One of those packages in particular makes working with TeX much easier. It was created by Leslie Lamport in the 1980s and is thus “Lamport’s TeX package,” or “LaTeX” for short.
Another major macro package for Tex is ConTeXt, created by PRAGMA-ADE:
“If these programs were created so long ago,” you may be asking, “aren’t they hopelessly out of date?” Well, no. Donald Knuth “froze” further development on TeX itself, but people are constantly creating new and better packages for it, and the number of users is huge. As one wit put it, “TeX is a well-kept secret known only to millions.” There’s a large grain of truth in that comment.

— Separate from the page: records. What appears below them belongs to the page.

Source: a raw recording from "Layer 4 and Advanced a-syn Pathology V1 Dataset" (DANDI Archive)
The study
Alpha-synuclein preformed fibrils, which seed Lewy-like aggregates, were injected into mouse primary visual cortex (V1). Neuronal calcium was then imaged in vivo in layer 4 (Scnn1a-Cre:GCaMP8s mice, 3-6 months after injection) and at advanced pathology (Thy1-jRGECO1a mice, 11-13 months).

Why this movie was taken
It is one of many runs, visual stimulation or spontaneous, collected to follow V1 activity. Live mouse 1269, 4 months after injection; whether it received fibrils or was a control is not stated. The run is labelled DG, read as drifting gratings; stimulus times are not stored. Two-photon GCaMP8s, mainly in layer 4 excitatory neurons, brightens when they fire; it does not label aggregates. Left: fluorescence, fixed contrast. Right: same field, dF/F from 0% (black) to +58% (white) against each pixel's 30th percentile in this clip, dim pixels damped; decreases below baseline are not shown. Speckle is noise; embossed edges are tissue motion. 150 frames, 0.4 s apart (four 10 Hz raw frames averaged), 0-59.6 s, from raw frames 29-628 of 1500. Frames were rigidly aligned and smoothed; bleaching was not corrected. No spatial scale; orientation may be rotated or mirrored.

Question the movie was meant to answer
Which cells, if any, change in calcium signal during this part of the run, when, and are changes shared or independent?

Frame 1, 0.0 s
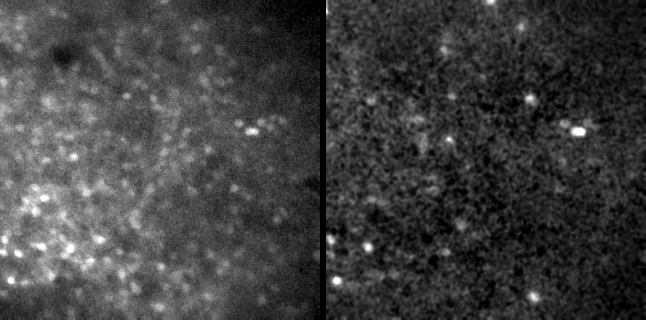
Layer 4 of mouse primary visual cortex receives much of the thalamic input, and its excitatory neurons pass that signal on while exciting one another, with local inhibitory cells, unlabelled here, holding them in check. When a labelled neuron fires, calcium enters through voltage-gated channels and binds GCaMP8s, so the soma brightens quickly and then fades as calcium is pumped out and released from the sensor. In other V1 recordings, gratings drive neurons tuned to their orientation, leaving neighbours quiet. This run asks which cells fire and whether they fire together; fibril-seeded synuclein could alter that, but this animal's treatment is unknown.

At the start, activity is sparse. Many somata are visible by resting fluorescence, densest toward one corner, yet only about ten stand clearly above their own baseline. The strongest is a compact, touching pair of spots, probably two adjacent somata; the others are scattered among silent neighbours. Many bright cells in the dense cluster show little dF/F, so their brightness probably reflects expression, depth or steady calcium rather than a current transient. One small active spot trails a faint thin process, perhaps a dendrite carrying calcium too. The dark round gap is probably a blood vessel. One frame cannot show whether these cells share a drive.

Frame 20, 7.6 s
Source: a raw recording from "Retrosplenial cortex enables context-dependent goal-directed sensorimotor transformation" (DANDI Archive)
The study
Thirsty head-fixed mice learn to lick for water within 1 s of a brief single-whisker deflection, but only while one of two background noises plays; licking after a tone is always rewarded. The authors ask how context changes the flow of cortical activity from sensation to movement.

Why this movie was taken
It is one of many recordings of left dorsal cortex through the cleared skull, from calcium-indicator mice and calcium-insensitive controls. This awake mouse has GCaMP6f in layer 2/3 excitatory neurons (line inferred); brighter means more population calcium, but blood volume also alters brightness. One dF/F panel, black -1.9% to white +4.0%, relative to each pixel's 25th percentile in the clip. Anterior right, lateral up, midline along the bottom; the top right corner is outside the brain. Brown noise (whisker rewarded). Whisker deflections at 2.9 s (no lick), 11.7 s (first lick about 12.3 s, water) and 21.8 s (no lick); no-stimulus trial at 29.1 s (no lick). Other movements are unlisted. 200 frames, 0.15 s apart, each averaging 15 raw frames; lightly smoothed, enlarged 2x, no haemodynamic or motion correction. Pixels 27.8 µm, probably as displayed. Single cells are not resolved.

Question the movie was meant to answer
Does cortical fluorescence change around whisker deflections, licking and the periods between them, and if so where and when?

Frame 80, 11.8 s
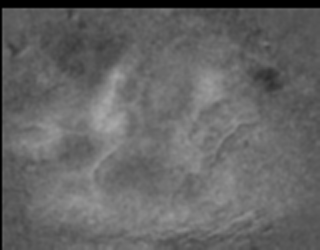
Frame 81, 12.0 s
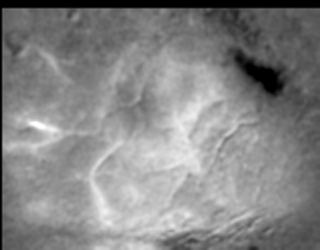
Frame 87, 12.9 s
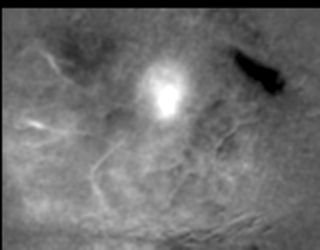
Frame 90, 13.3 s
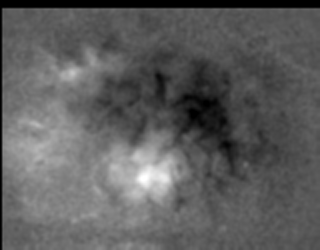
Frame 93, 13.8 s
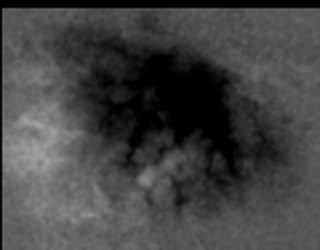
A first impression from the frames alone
A discrete cortical focus ignites about half a second after the first rewarded lick, as the wider surge collapses. Frames: the broad sensorimotor surge shrinks, then one smooth spot grows from 12.8 to 12.9 s, exceeds the display range and is gone by 13.3 s. Its smooth local shape differs from the vessel edges. According to the notes, the same spot follows the first rewarded lick in three trials of another recording from this mouse, including a tone trial. Inference: it reports a specific consummatory event (water on the mouth, snout contact or a swallow) rather than the whisker or lick initiation. It could inflate late 'whisker-context' signals if averaged over licked trials.

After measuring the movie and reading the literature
Late mouth-area cortical spot after a lick
In one mouse, a spot about 0.9 mm wide between the whisker and tongue areas of touch cortex stood out about half a second after the first lick in all four licked trials examined, most likely reflecting mouth or snout touch or movement, and the recordings cannot show whether receiving water matters.

The test that the interpretation needs cannot be run here: all four listed licks in this mouse were rewarded, so water cannot be separated from licking, and no lick-by-lick or video data are available. The claim kept is narrow: in one mouse, 4 of 4 licked trials show the same focus.

When the mouse licked, a broad sensorimotor surge rose and faded, leaving one smooth spot between the barrel field and the tongue-jaw area. From 12.45 to 12.9 s the spot climbed from 2.1% to the display ceiling while tongue-jaw cortex fell from 3.5% to 1.2%. It is about 0.9 mm wide in an unclipped frame. A second recording from this mouse shows it in two whisker trials and one tone trial, so whisker deflection is not needed. Centroids fall 0.51 to 0.65 s after first lick. Movement during two licked trials in a GFP mouse gives vessel edges and diffuse brightening but no spot at this site. A calcium origin is therefore likely, although the control is another animal and no haemodynamic correction was applied.

Several measurements weaken the story. In two of the four trials the raw signal peaks earlier, about 0.35-0.4 s after the lick and partly clipped; the focus stands out later mainly because its surroundings fall. Weaker foci near the site appear twice without a listed lick. Timing follows the end of brain movement as closely as it follows the first lick (SD 0.06 s for each at the lower thresholds), so a bout-end signal is equally allowed. At the fixed position, 0 of 4 licked trials in two other GCaMP mice show it; a shifted focus follows one of two unrewarded licks in RD039, a mouse with similar foci at other times.

The ordinary explanation is touch or movement reaching orofacial somatosensory cortex during the lick bout. The spot is roughly 1.0 mm anterior and 0.9 mm lateral of early whisker-evoked foci, against 1.4 and 0.4 mm for mapped tongue-jaw S1 in PMC6859494. The body part is inferred.

Averaging, smoothing and baseline subtraction could not create a transient 32-pixel spot, but they blur its timing, and clipping hides its peak. The source paper analyses the first 120 ms after stimuli, so it neither reports this focus nor is affected by it. Limited searches found no match, which does not prove absence. What remains new is small: the focus outlasting the surge in one mouse.

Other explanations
1. Water-specific, swallow or other consummatory signal (the reader's inference): about 8%. Needed test: rewarded versus unrewarded licks in RD056; cannot be run, because 4 of 4 listed licks were rewarded. For: all four followed water. Against, weakly: RD039 shows a focus near the region 0.55 s after 1 of 2 unrewarded licks, RD048 has no matching focus in 2 of 2 rewarded trials, and weaker same-site foci occur in RD056 with no listed lick.

2. End of movement or lick bout: about 17%. The centroid lies -0.01 to 0.14 s from the end of vessel-edge movement, SD 0.06 s at 40-50% threshold, as tight as from first lick (SD 0.06 s); at 60-70% threshold SD is 0.13-0.14 s. Needed test: video and every lick; not available.

3. Contrast from a falling, darkening surround: contributes, but about 8% as sole cause. For: in 2 of 4 trials the raw peak precedes the contrast peak. Against: absolute rises against a falling surround in 2 of 4.

4. Motion or stray light: about 2%. Against: smooth shape that persists as edges fade; GFP 0 of 2.

5. Fixed-latency whisker response: under 2%. Tone trial shows it. Centroid SD from stimulus 0.17 s versus 0.06 s from lick, but n=4 with one long reaction time, so not decisive; contrast-peak times hardly differ (SD 0.12 versus 0.11 s).

6. Forepaw: unlikely; the paper places it medial of C2.

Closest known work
Nearest: PMC6859494 (opened). Widefield GCaMP6f maps of tongue-jaw S1 by vibration, 3.8 mm lateral and 0.0 mm from bregma, C2 at 3.4 lateral and 1.4 posterior. Same: method and orofacial S1. Differs: light anaesthesia, passive touch. Left as new: only that, in one mouse, a focus near this region outlasts the lick-related surge by about 0.3 s.

PMC8285666 (opened): widefield whisker-to-lick task; brief orofacial suppression, then broad excitation; tdTomato controls. Differs: no isolated post-lick focus in passages read.

PMC7332290 (opened): mesoscale GCaMP with cued licking and a reward-lick peak. Differs: no such focus in passages read.

PMC13313688 (opened): source, restricted to 120 ms.

PMC9075950 (abstract in search only): cerebellar ramping before lick-bout termination; relevant to rival 2.

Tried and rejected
Motion artefact: rejected. Spared island in darkening: rejected as sole cause, but it shapes apparent timing in 2 of 4 trials. Clipping as the source of the disc: rejected, frame 88 is unclipped. Processing: subtracting each pixel's 25th percentile is a fixed offset and cannot make a transient; 15-frame averaging blurs timing to 0.15 s and hides single-lick rhythm; 0.8 px smoothing is far smaller than a 32 px spot; display clipping hides the peak (inference from the record). The excerpt is short, so four events may not represent the session. Lick versus stimulus locking: undecided. Lick versus movement-end locking: undecided. Same-site exclusivity: not upheld fully, two weaker unlisted foci in the second movie. Main-movie box peak at 29.25 s: a different focus 38 px away. Cross-mouse repeat: not supported at the fixed disc, 0 of 4; RD039 and RD048 show foci near the region at other times. Vessel registration between the two RD056 movies gave a sub-pixel shift with high error, 0.84.

Why are these programs so popular? Well, for one thing, they’re almost all free. They’re extremely stable (TeX itself is as bug-free as it’s possible for a program to be.) They’re open source and have a human-readable, nonproprietary file format. They’re well supported, with a large, helpful user base and tons of documentation. And they create world-class typography, with such features as hanging punctuation, margin kerning, automatic footnotes and ligatures, full-paragraph justification (InDesign uses the TeX justification engine), and extremely good hyphenation and page-breaking ability. They also work on PC, Macintosh, Unix, and almost any other platform you can name, with identical results on any system. You’ll find some sample documents here:
http://www.tug.org/texshowcase/
http://www.tsengbooks.com/pages/2/index.htm
Why are these programs so unpopular? Because they’re code-driven, batch-processing programs, much like the Penta typesetting system I used back in the 1980s. That means they are *not* interactive WYSIWYG programs like QuarkXPress or InDesign, but you certainly can see the result of your work as you go along, based on the text and codes you’re working with. Actually, working in LaTex is very much like working in the Reveal Codes window in WordPerfect; it’s a way of taking control of what’s going on in your documents. And more control almost always means less ease-of-use.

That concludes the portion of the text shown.